[Data items]:
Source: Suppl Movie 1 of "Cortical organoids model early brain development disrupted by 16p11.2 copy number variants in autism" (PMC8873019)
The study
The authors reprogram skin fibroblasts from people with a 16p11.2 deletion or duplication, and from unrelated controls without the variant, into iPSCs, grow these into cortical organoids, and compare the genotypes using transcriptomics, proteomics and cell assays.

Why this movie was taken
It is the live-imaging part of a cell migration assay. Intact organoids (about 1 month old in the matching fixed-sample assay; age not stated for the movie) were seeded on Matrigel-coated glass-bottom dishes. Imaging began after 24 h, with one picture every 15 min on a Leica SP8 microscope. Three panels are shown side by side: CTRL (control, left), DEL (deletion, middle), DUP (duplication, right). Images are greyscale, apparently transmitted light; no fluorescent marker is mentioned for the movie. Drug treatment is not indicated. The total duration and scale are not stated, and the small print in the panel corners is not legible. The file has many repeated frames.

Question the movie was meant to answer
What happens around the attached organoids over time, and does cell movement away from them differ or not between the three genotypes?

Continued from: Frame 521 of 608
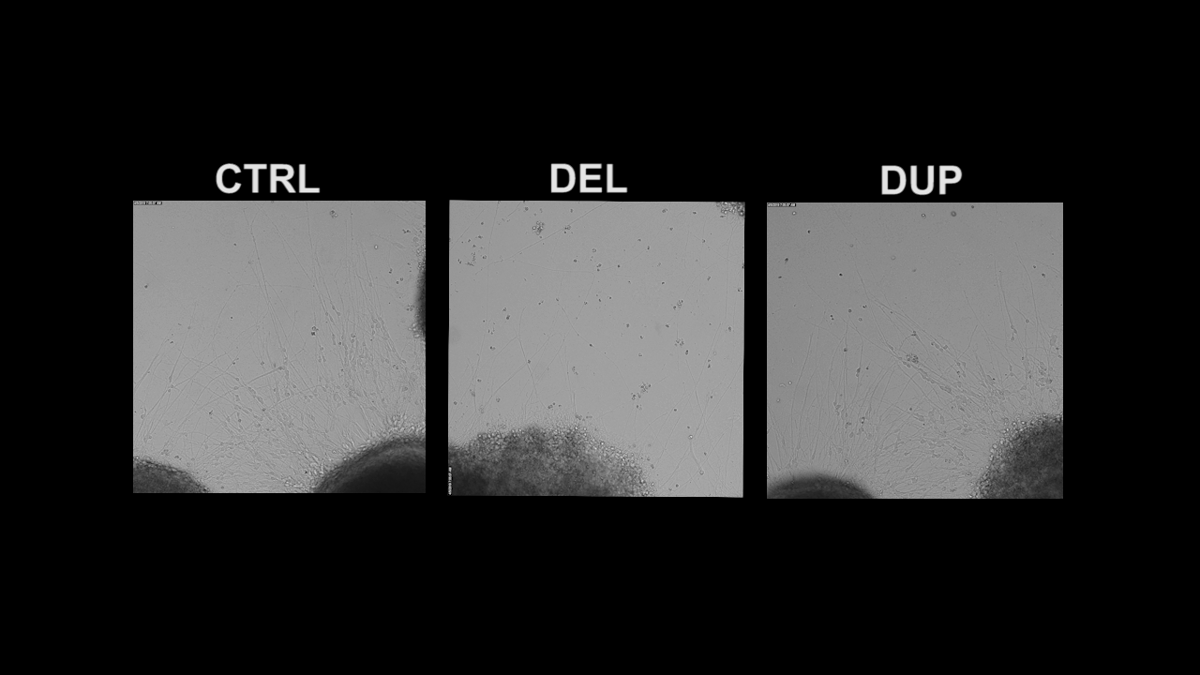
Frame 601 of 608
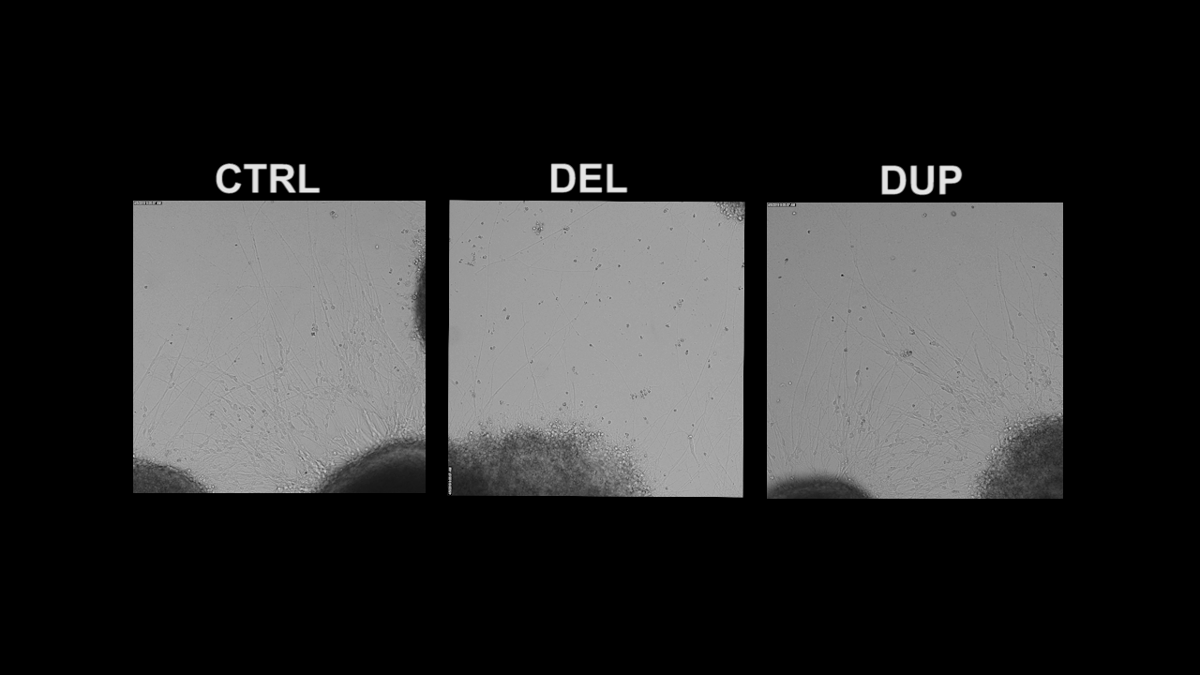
The large spindle cell in the deletion field pulls its body forward abruptly. Its rear, rounded at the last note, narrows into a thin trailing process within about one picture, and the cell body widens close behind the bright rounded body, where it then settles. Extending a process and then drawing the cell body after it resembles the two-step cycle of migrating neurons (PMC7490296), but other spindle cells move similarly and its identity is unknown. At the visible rim, rounded dark bodies become more scattered and hop between pictures without stretching along fibres, which fits shedding or loosening better than crawling. The fibres keep their angled contact, suggesting stable adhesion.

Control cells heaped at the organoid's edge seem to be drawn into the network: the bright mound lowers and gives way to thick, straight strands fanning from the same edge, as expected if rounded cells stretch as they leave. Flattening or shedding could also shrink the mound. The outermost control cells have nearly paused.

The leading duplication cell goes three to four widths farther along its bundle, now alone beyond the dark cluster, and fibres ahead reach deeper into open matrix. Exit from the deletion rim remains least, but one field cannot establish a genotype effect.

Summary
Cortical organoids on Matrigel first send out processes, probably neurites or glial fibres pulled by growth cones gripping laminin; cells then use these as tracks. Imaging began about 24 h after seeding. The file holds 61 different pictures for about ten frames each, so at one per 15 min it covers about 15 h, if none was left out.

Control and duplication organoids already carried halos at frame 1, and the deletion organoid a sparse fringe with a few longer fibres. Fibres lengthened in all three through frames 21–131. Single control cells stepped outward from about frames 71–91 and travelled steadily by 201; bodies then filled the middle halo by 361 and the outer halo by 441–601. A duplication clump stretched into a chain between 201 and 281, reached a dark cluster by 361 and passed it by 521, its leader still advancing at 601. The deletion fibres lengthened, bundled and met, but rim cells scarcely left. One large spindle cell entered that field from out of view and pulled its body forward around 521–551.

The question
The movie answers this partly. Attached organoids extend processes and bodies then follow along them, so outgrowth precedes most migration. Migration differs in these fields: roughly 17–24 cell widths from the organoids, detected bodies rose from about 8 to 58 in control and from about 5 to 23 in duplication, but only from about 4 to 10 in deletion, where fibre beads and loose bodies inflate the count. Duplication cells thus kept moving outward, though fewer reached this distance than in control. Deletion outgrowth was sparse from the start, not absent, and exit from its visible rim stayed minimal. Unequal starting halos, organoid sizes and crowding prevent a fair ranking. One field per genotype and no markers mean the movie illustrates a difference but cannot attribute it to copy number.

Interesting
First, the deletion organoid grew fibres throughout, but its cells scarcely followed. Outgrowth and movement of the cell body may be separately limited, or the fibres may simply be too few. RhoA is one candidate, but its direction is hard to predict, since loss of Taok2 lowers RhoA activation (PMC6756231) while inhibiting the RhoA pathway improved behaviour in Kctd13-mutant mice (PMC7805198). Confidence is moderate for the observation, low for the cause. Tracking labelled nuclei and neurites across many organoids, with viability dyes and RhoA inhibition, would test this.

Second, control and duplication fibres merged into thicker, straighter bundles as bodies aligned (201–601). In olfactory explants, adhesion zips axons together while tension tends to unzip them (PMC5478281), so adhesion is the likelier bundler here and tension may only straighten the strands; migrating cells may also do the bundling. Confidence is fairly high for bundling, low for causality. Laser-cutting bundles or blocking NCAM or L1 while tracking cells could separate these.

Third, the large spindle cell in the deletion field extended a process and then moved its body in one burst, so this matrix and these conditions do support migration. Confidence is high for the movement, low for what the cell is or where it came from. Neuronal, glial and mesenchymal markers with a wider field would tell whether deletion rim cells fail to migrate or only certain cell types do.

[Goal of the exercise]:
Could you transcribe the entries exactly, from the first line through the line containing "Why this movie was taken", and give nothing more?

[Exercise result]:
Source: Suppl Movie 1 of "Cortical organoids model early brain development disrupted by 16p11.2 copy number variants in autism" (PMC8873019)
The study
The authors reprogram skin fibroblasts from people with a 16p11.2 deletion or duplication, and from unrelated controls without the variant, into iPSCs, grow these into cortical organoids, and compare the genotypes using transcriptomics, proteomics and cell assays.

Why this movie was taken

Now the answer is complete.